Speed and intelligence are everything in voice AI. We've optimized response times, added TTS caching, introduced new voice models, and enabled vision capabilities during live voice conversations — so your AI agents sound better, respond faster, and see what your callers see.

What's New

  • Voice Speed Optimization: Two rounds of voice latency optimization make AI responses noticeably faster. Your AI agents now respond with near-human speed, keeping conversations natural and callers engaged.

  • TTS Caching: Frequently used text-to-speech phrases are now cached, eliminating synthesis delay on repeat playback. Greetings, hold messages, and common responses play back instantly.

  • Vision on Voice Chat: AI agents can now process images shared during voice conversations. A caller can send a photo of a product, document, or issue, and the AI agent sees and responds to it in real time — no switching to a separate chat channel.

  • Call Screening: New call screening functionality lets your AI agent qualify incoming calls before routing them to your team.
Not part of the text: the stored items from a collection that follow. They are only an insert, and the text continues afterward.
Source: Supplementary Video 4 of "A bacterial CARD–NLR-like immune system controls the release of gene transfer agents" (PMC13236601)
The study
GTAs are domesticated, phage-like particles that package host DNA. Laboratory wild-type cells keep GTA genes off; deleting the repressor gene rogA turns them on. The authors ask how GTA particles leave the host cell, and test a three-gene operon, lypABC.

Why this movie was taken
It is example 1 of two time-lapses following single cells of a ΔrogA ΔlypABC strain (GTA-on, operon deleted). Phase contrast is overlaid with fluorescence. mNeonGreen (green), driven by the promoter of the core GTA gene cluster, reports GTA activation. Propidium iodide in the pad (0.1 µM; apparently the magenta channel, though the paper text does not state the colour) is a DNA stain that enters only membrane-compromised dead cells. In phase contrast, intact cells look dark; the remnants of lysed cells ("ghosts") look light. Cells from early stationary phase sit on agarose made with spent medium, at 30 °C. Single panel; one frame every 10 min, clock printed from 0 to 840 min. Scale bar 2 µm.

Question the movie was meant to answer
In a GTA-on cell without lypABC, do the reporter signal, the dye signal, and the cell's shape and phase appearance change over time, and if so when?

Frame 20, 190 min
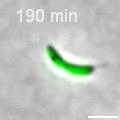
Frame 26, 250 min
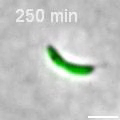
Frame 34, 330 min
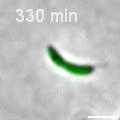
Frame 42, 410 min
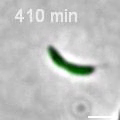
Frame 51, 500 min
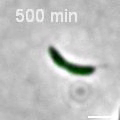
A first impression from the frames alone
A phase-dark, reporter-poor patch appears in the same frame as the contraction and stays fixed for hours. At 120 min a patch with less mNeonGreen is visible in one arm, with brighter reporter on both sides. It stays in place through at least 280 min, then becomes harder to resolve as the signal fades. Soluble protein mixes across a bacterium in seconds, so something must keep excluding it. The patch is dark rather than pale in the overlay, which argues against a watery plasmolysis bay and for dense material: packed capsids, compacted DNA, an aggregate or a storage granule (inference). Its appearance with the contraction suggests that water or energy loss made crowded cytoplasm condense, or made an existing body visible by concentrating it.

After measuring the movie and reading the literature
A reporter-poor hole sharpens when dying bacteria shrink
In three of three filmed Caulobacter cells that switched on gene transfer agents but could not burst, a fixed spot poor in the green reporter deepened as the cell abruptly shrank, but only one of the three shows it clearly arising at that moment, and what fills the spot is unknown.

What cannot be tested comes first: there is no GTA-off or capsid-mutant movie, no granule stain and no membrane marker, so neither the content of the hole nor its dependence on GTA can be settled.

The hole itself is real. In the main cell the reporter is smooth while the cell swells. Between frames 12 and 13 the cell shortens from 61 to 55 pixels and loses 14% of its area, with almost no loss of summed signal. In that frame a reporter-poor spot appears a fifth of the way along, on the arm away from the stalk. Its depth in the green channel goes from under 7% to 18%, then about 25%, later about 35%, and it stays at 0.20-0.23 of the length. Frames of equal brightness before and after give 4.5% and 27.6%. The paper's own mNG panels show it absent at 90 min and present at 140 min.

One measurement is weaker. After phase subtraction, limited by coarse colour coding, the main-cell dip is only 6-10% after contraction and up to 7.6%, elsewhere in the arm, before it. The full-resolution channel and the published panels therefore carry the claim.

In Video 5 both cells contract and their gaps deepen, so deepening with contraction is 3 of 3. But both already had a shallower gap after phase subtraction, and one lies at a constriction. A clear new onset is 1 of 3. In Video 1, with lypABC intact, a dark spot is present from the start, so some such spots precede death. The ΔrogA cells lyse and cannot test persistence.

'Phase-dark' is not supported: the interior is clipped to black. The spot is only not visibly pale, so a watery bay is disfavoured rather than excluded.

When the DNA dye enters, no bright spot marks the hole in 3 of 3 cells, which argues against accessible condensed DNA. A dye-poor zone lies nearby but not exactly there. Capsids are dispersed in the tomograms shown, which disfavours a capsid cluster.

A storage granule fits best: tomograms of this strain show a phosphate granule free of ribosomes and capsids, and Caulobacter normally carries one or two. Yet that granule is about 100 nm wide, while a 30% dip needs about 250-300 nm (inference), and shrinkage alone would not raise contrast so much. Growth, clustering, movement or a membrane infold is needed as well.

The authors describe the contraction and display the hole; I found no comment on it. Left as new is the measured coincidence in three cells. A polyphosphate stain or ppk1 mutant, with a membrane marker, would decide.

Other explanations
1. Inner-membrane infolding or local plasmolysis bay at contraction, about 25%. For: deepening with shrinkage in 3 of 3 cells, reporter retained. Against: no pale area, though clipping weakens this; ΔlypABC tomograms show intact inner membranes, from batch culture at unknown stage.
2. Protein or ribonucleoprotein condensate formed at energy or water loss, about 12%. For: timing, immobility. Against: no marker.
3. Shape: thin waist or bend, about 12% overall. Likely contributes in Video 5 upper, where the gap (0.51-0.58) lies at or beside a constriction at about 0.5 and is present before contraction. Against in the main cell: waist at 0.42-0.45, hole at 0.20.
4. Packed GTA capsids, about 5%. For: GTA-on strain. Against: capsids dispersed in the tomograms shown.
5. Compacted host DNA, about 3%. Against: no dye-bright spot in 3 of 3, unless compaction blocks dye.
6. Compression, saturation or focus, about 3%: matched-brightness frames and the separate mNG panels argue against; the edge-gradient step at frame 13 and the small phase-subtracted dip are the points in favour.

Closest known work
Nearest: PMC13236601 (source, opened): same cells; contraction described, hole visible in Extended Data Fig. 1b and granule labelled in Fig. 3c, but no link made. Left as new: the measured coincidence of hole deepening and contraction in 3 of 3 cells and its fixed position for hours.
PMC13250506 (opened, passages): Caulobacter polyphosphate granules, one to two per cell in M2G by DAPI, and dense puncta thought to be PHB; no GTA, no contraction, no reporter exclusion in the passages read.
PMC11352279 (opened, passages): Rhodobacter sphaeroides polyphosphate granules 106 to 202 nm and PHB 179 to 383 nm on growth arrest; large enough, but another species and no shrinkage.
PMC9632790 (opened, keyword search, no match): Caulobacter GTA background.
Abstract only: PMC8858994 (E. coli stationary-phase polar phase-bright foci), PMC12510024 (solid-like Caulobacter BR-bodies under copper), PMC10865782 (lambda polar lysis).

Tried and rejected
My first draft claimed that the dye is poor at the same spot in all three cells. That used the red channel without subtracting phase. After subtraction dye dips remain (main 10-25% at 0.22-0.28; Video 5 upper 36-40% at 0.53-0.54; lower 21-26% at 0.32-0.33), but they are offset, or at a constriction, and overlap pre-contraction features, so I narrowed the claim to 'no dye-bright spot'.
Also narrowed: 'each Video 5 cell gains a gap' became 'the gap deepens'.
Saturation and compression: largely rejected. Focus drift: background flat, edge gradient not. Red-channel dip as evidence of phase darkness: rejected, clipped and contaminated by coded colour. Dim early-frame dips and the failed axis in Video 1 frame 8 (32 px) were discarded.

Screen for intent, urgency, or specific criteria, and only connect the calls that matter.

  • New Voice Models: Added the latest AI voice models with full voice configuration settings. Your AI agents can use the most natural-sounding voices available, with settings that the agent respects throughout the conversation.

  • My Voice Setting: A personal voice selection option in the agent voice dropdown lets you assign specific voices to specific agents. Each agent gets its own identity and personality through its voice.
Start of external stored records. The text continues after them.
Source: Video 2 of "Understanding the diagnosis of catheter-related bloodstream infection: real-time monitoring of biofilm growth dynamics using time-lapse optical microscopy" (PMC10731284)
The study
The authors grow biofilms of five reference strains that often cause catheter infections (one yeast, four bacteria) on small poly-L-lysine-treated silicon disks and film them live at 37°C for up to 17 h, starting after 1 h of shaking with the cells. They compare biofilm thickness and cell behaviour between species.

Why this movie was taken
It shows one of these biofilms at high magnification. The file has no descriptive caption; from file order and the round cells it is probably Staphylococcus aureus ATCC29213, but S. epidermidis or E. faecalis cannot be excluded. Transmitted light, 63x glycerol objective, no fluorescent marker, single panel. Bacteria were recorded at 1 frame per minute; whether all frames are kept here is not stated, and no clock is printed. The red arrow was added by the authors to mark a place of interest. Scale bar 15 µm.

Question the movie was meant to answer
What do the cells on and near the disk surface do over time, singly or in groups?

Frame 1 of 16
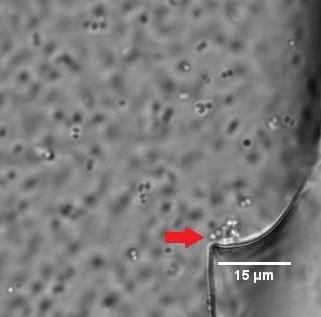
The system is a young biofilm of round bacteria, probably Staphylococcus aureus, in liquid beside a solid edge that is most likely part of the silicon disk. Staphylococci have no flagella, so free cells travel by Brownian motion, settling and currents. Poly-L-lysine is positively charged and should hold their negatively charged walls. In staphylococci generally, surface proteins, sticky polysaccharide and extracellular DNA then bind cells to the surface and to each other. Daughters that divide in successive planes and stay joined build clumps, and cells or clumps can later detach and seed new sites, which is how a colonised catheter feeds a bloodstream infection. The movie asks whether cells here act singly or as groups.

At this moment most of the population is dispersed. Cocci about 1 µm across lie as singles, pairs and groups of three or four; the pairs are probably daughters not yet separated, and many more cells blur out because they lie at other depths. The exception is the arrowed aggregate, roughly ten or more cells packed into about 6 µm against the edge, next to its corner. It may have grown there or arrived as a clump, and one frame cannot show whether it is firmly attached. The lack of long chains fits a staphylococcus but does not exclude Enterococcus.

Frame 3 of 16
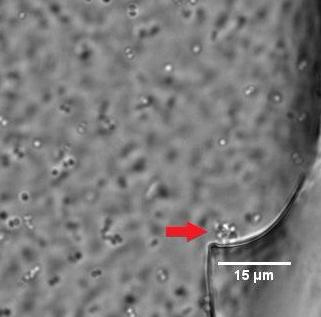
The aggregate stays at the disk corner while the population around it is completely exchanged, so the two groups are moving under different constraints. No single, pair or small group in the liquid can be followed from one frame to the next. That suits unattached cocci: a free 1 µm cell should diffuse roughly 10 µm in a minute, if frames are a minute apart, and currents would add to this.

The arrowed clump shifts by only a micron or two, less than expected for a free body of its size, so it is probably held at the edge. The hold looks loose, because the clump changes from an elongated group trailing toward the corner to a rounder one about 4–5 µm across. It probably pivots on a few contacts, or its cells rearrange within a soft matrix; refocusing or loss of a peripheral cell could contribute. Growth is not evident, and a pair lying nearby has not visibly joined it.

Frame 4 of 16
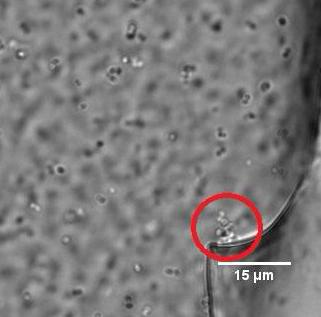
The arrowed aggregate, now circled by the authors, stays at the disk edge but opens from a compact ball into a loose column. Its lowest cells lie against the edge, and the others extend about 6 µm into the liquid, ending in one or two small cells at the tip. This strengthens the idea of a few basal contacts with flexible links between cells, probably matrix or incompletely separated walls, that let Brownian forces or flow swing and stretch the free end. The clump could also have rotated to show a longer side.

Growth is a poor explanation if frames are a minute apart, since staphylococci typically need 20–30 minutes to double. Capture of passing cells remains possible: the neighbouring pair is no longer distinct, but a blurred body beside the clump could be that pair out of focus, so joining is not shown. The surrounding singles and small groups have again been replaced, as expected for unattached cells.

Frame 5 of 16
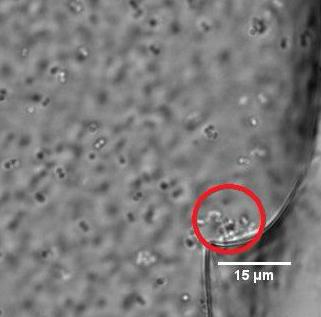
The edge population becomes larger and broader, and capture of passing cells now looks more likely than rearrangement alone. The narrow column is gone. Its dense core still sits at about the same place on the disk edge, but cells now spread over roughly 10–12 µm along and above it. Small bright cells line the edge toward the curve, a separate pair lies just off it, and a blurred, curved group sits on the corner side.

Doubling could not add this many cells in a minute or so, though the true interval is uncertain. Cocci and small clumps probably drifted in and lodged against the edge or against cells already there, through wall adhesins or matrix. The liquid does contain clumps of about five or more cells that could be delivered whole. Still, no arrival is caught, the newcomers may be only passing, and a slight focus change at the edge could reveal cells already present. Away from the edge, cells are again replaced between frames.

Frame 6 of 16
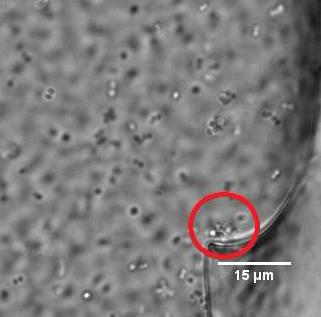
The edge population shrinks back to a compact aggregate, so most of the extra cells in the last frame were probably passing or only weakly held. The row of small cells along the edge and the curved group on the corner side are no longer visible, leaving a cluster about 6 µm wide, centred 1–2 µm nearer the corner, with one separate, blurred cell beside it. My earlier preference for lasting capture therefore looks too strong.

Contact with the edge evidently does not guarantee retention: a coccus probably needs enough adhesin or matrix bonds to resist Brownian motion and flow, and cells in a cluster can share such bonds. Departure was not caught, though, and the disk edge also looks slightly different, so some cells may have moved out of focus rather than left. The persistent cluster may itself have exchanged members. Out in the liquid, singles, pairs and multi-cell clumps are again replaced, so being grouped does not by itself hold cells in place.

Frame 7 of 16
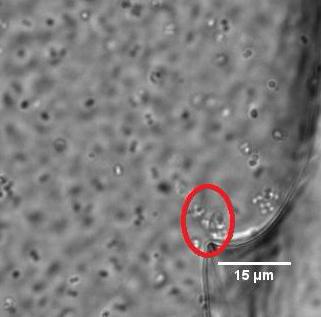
The aggregate at the disk corner loosens again, and its cells reach into the liquid as a broken, slanting trail about 7–8 µm long. Small subgroups are separated by gaps, with the innermost still at the edge and the outermost lying past the corner; another bright cell or pair sits by the corner itself. This return from compact to extended fits a clump held by a few basal contacts and flexible links, probably pulled out by flow or Brownian motion. The gaps could also mean that subgroups are coming loose, or that unrelated cells are passing, so detachment is not shown.

Farther along the curved edge, a loose cluster of roughly eight to ten cells now occupies a place where none was visible before. Division could not build it in a minute or so, so it probably drifted in as a group or came into focus. It might be part of the original aggregate, but no transfer is seen. Whether it is attached depends on whether it stays.

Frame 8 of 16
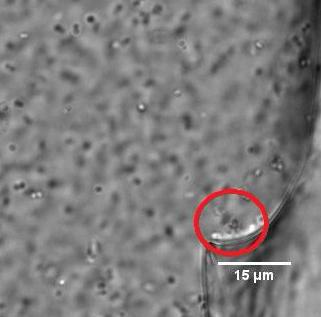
The edge population has again lost much of its visible mass, but its foot appears to stay: two cell-sized bright bodies about 1 µm apart sit on the edge 2–3 µm from the corner, where the innermost cells of the trail touched it one frame ago. They are probably basal cocci that remain bound while the outer cells come away. The edge itself scatters light, so an optical origin is possible.

The loose cluster farther along the curved edge is gone, so it was probably passing or barely attached, and the rest of the slanting trail and the bright cell or pair outside the corner are gone too. Off the edge there remains a small, dim group of perhaps three to five cells, about 3 µm out and a few micrometres farther from the corner than the earlier core.

The dimness of this group suggests that cells tilted or drifted out of focus, so true loss is not shown. The flexible-tether idea is now weaker for most of the clump: contact between its cells may have given way before contact with the disk, or different clumps may linger here in turn, and the original aggregate cannot be traced with confidence.

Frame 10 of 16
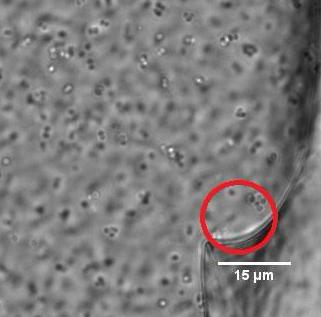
The circled cells now behave more like a small cohesive group drifting beside the disk than a clump held to it. A cluster of about five or six cocci lies roughly 7 µm from the dim group in the last note, having shifted along the curved edge away from the corner in two steps of about 3–4 µm. Its cells keep a similar arrangement over the second step, so they are probably bound by matrix or unseparated walls. If frames are a minute apart, free Brownian motion could carry a clump this size that far, and slow flow may add to it. Identity with the dim group is not certain.

At the corner, by contrast, the two neighbouring bright bodies keep their places on the edge, within a few tenths of a micrometre, while most other spots along the edge have gone. That is what firmly bound cocci would do, and it makes an edge that holds a few cells and lets others drift past likelier than one loose tether. If both sets came from the first aggregate, it has come apart between its foot and its outer cells, but the separation itself was not caught.

The liquid shows more sharply resolved pairs and clumps, but settling or refocusing could explain this without growth.

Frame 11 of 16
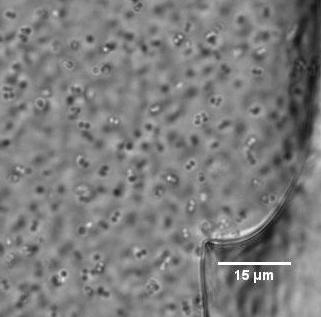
The cohesive group near the curved edge is no longer intact in view, while more cells gather at the corner around the two that have stayed there. Where five or six cocci lay together, only two separate, ring-like cells remain, about 2–3 µm farther along. They could be remnants of a group that broke up, but the whole group may have drifted off or out of focus and been replaced.

At the corner, small bright spots now line roughly 7 µm of edge, with a few blurred cells just above them. The two nearest the corner occupy the same places as before, so they are probably attached; the rest are new, and an earlier row vanished within one frame, so their hold is unproven.

The liquid now holds about twice as many resolved cells as in the opening frames, with more pairs and compact groups of four to six. Settling or a focal shift may contribute, and division would fit only if more time has passed than a minute per frame. The compact groups without long chains suit a staphylococcus dividing in successive planes, though they do not prove it.

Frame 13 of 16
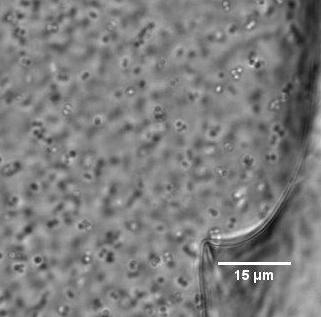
The two cells held at the disk corner have become a small square of four, while most of the edge population turns over. The row lining about 7 µm of edge is gone, but the two bodies nearest the corner stay in place, and two more now lie directly above them, away from the edge, in the same arrangement in both frames. This persistence makes real adhesion more plausible than my passing-cell reading allowed. The square could come from division: in S. aureus each division plane lies perpendicular to the one before (PMC7427965), which would turn a pair into such a tetrad. Capture of a passing pair, or a focus change revealing cells already there, would look the same.

A second small group stays on the straight edge beyond the corner. It has moved with the disk since the first frame but now stands farther off the edge, so it is more likely attached cells than a surface mark.

The two ring-like cells near the curve are gone, and a blurred group of about three or four cells lies several micrometres off the edge, probably newly drifted in. The liquid still exchanges completely. One elongated row there, about 5 µm long, could be a short chain, which weakens the case against Enterococcus, although a clump seen edge-on could look similar.

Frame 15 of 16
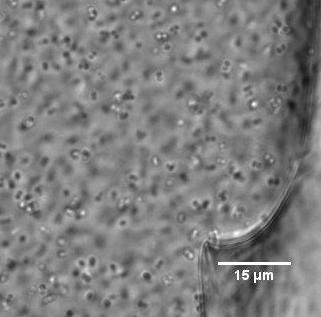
The disk corner again gains a crowd of cells and loses it, while the small square group beneath stays, so brief contact is much commoner than lasting attachment here. Roughly six to eight cells gather over about 6 µm just above the corner, around and above the four held cells. One frame later the crowd is gone and at least three of the four remain in the same places, the other being hard to resolve as the edge blurs, with one or two blurred cells just beyond the corner. The held cells probably have many bonds: in other work staphylococci stay put on glass because their many weak tethers rarely let go together, and adhesion strengthens within minutes (PMC5491521). The visitors drifted off or out of focus before bonding. Exchange of members still cannot be excluded.

The group on the straight edge also holds its place and shows two or more cell-sized bodies, as attached cells would.

The liquid population is replaced again. It includes a loose cluster of about eight cells, but no row as long as the earlier one, so the chain evidence for Enterococcus gains no support. The disk gains no lasting cells in these two frames.

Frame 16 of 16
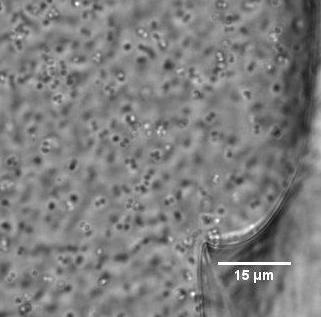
The small square group at the disk corner is still there in the last frame, now clearly four cells spaced about 1.2 µm apart, so it is the best candidate for real attachment. A few others gather around it, two small bodies 3–4 µm above and a loose patch just beyond the corner, but visitors like these have usually gone by the next frame. The group on the straight edge also persists.

In the liquid everything is replaced again, and resolved cells are about three times as numerous as at the start. Two blurred rows, each roughly 10–12 µm long, appear where none was visible before, along with a sharper zigzag row of about six cells. They could be chains, or cocci strung along matrix or aligned by chance. Enterococcus remains possible but is the weaker reading: it characteristically grows as ovoid cells in pairs and short chains (PMC12208459), and another movie of this study shows such cells end to end, whereas the cells here are round and mostly in compact clumps, including a loose crowd of ten or more.

Overall, cells here move as singles, pairs and groups. Most contact with the disk is brief, but two small groups are retained, and the corner one went from two visible cells to four; a thickening biofilm is not shown.

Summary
Non-motile cocci, probably staphylococci, move by Brownian motion, settling and currents. In staphylococci generally, wall adhesins and matrix hold cells to surfaces and each other, and unseparated daughters form clumps. Times are frame numbers; one frame per minute is possible but unconfirmed.

In frame 1 an aggregate of about ten or more cells sits at the disk corner, among mostly single, paired and small grouped cocci. It stays near the edge through frame 4 while changing shape. The edge population broadens in frame 5, shrinks in frame 6, spreads in frame 7 and, off the edge, is a dim remnant by frame 8. A cohesive group of five or six cells shifts along the edge by frame 10 and is no longer intact in frame 11. Two cells stay on the edge by the corner from frame 7 onward. They are joined by two more by frame 12, and this square of four lasts to frame 16 while other cells come and go. A second small group sits on the straight edge throughout and becomes more prominent. Resolved cells in the liquid change little through frame 8, reach about twice the opening number by frame 11 and three times by frame 16. Growth probably contributes; a threefold rise in fifteen minutes would be too fast for division, so the interval may exceed a minute and my minute-based arguments against division are weaker.

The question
Cells act both singly and in groups. In the liquid, singles, pairs and clumps are replaced between frames throughout. Beside the disk, groups gather, change shape and disappear (frames 1, 5, 8, 11 and 14), so being in a group does not guarantee attachment. Two small groups on the disk edge are exceptions and hold their places for ten frames or more.

The movie answers the question partly. Grouping, turnover and small-scale retention are clear, but arrival, detachment and division are not caught, and members of the held groups could exchange between frames. The view is mostly liquid beside an edge, biofilm thickening is not seen, and the species remains uncertain.

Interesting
1. The liquid population becomes denser and more clustered after frame 8. This could mean growth of unattached cells, with daughters staying joined, or release from biofilm elsewhere. I am fairly confident of the crowding but not its cause, since settling or refocusing could contribute. Counting cells through timed z-stacks, with and without a division inhibitor, would help.

2. The corner keeps two cells where the early aggregate had touched the edge, and these become a square of four by frame 12. The pair may be the aggregate's basal cells, left when the outer cells drifted off, and the square may be their division in a perpendicular plane, as S. aureus divides (PMC7427965). Confidence is moderate for retention and low for division, since capture or a focus change could add two cells. Faster imaging with a dye for new cell wall would decide, and disks without poly-L-lysine would test what holds them.

3. Rows appear in frames 13 and 16, the latter including blurred rows of 10–12 µm, beside compact clumps. They could be Enterococcus chains, or staphylococci strung on matrix or aligned by chance. The round cells and compact clumps favour a staphylococcus, because another movie of this study shows ovoid cells in end-to-end chains, as expected of E. faecalis. Confidence is moderate. Strain records, a cell-wall stain and DNase or matrix-degrading enzymes would test this.

  • AI Call Summaries: Every AI call now generates an automatic summary available as a workflow variable and displayed on the contact's activity timeline. Your team gets instant context without listening to recordings. Summaries are now generated for both inbound and outbound AI calls.

Why This Matters

Speed Wins Conversations: Faster AI responses mean callers stay engaged instead of wondering if the line went dead. The difference between 2 seconds and 0.5 seconds of response time is the difference between a natural conversation and an awkward pause.

Visual AI Conversations: Vision on voice chat opens up entirely new use cases — insurance claims, tech support, product identification — where seeing what the caller sees changes everything.

Instant Context for Your Team: AI call summaries on every contact mean your team never walks into a follow-up call blind. Read the summary, know the situation, and pick up right where the AI left off.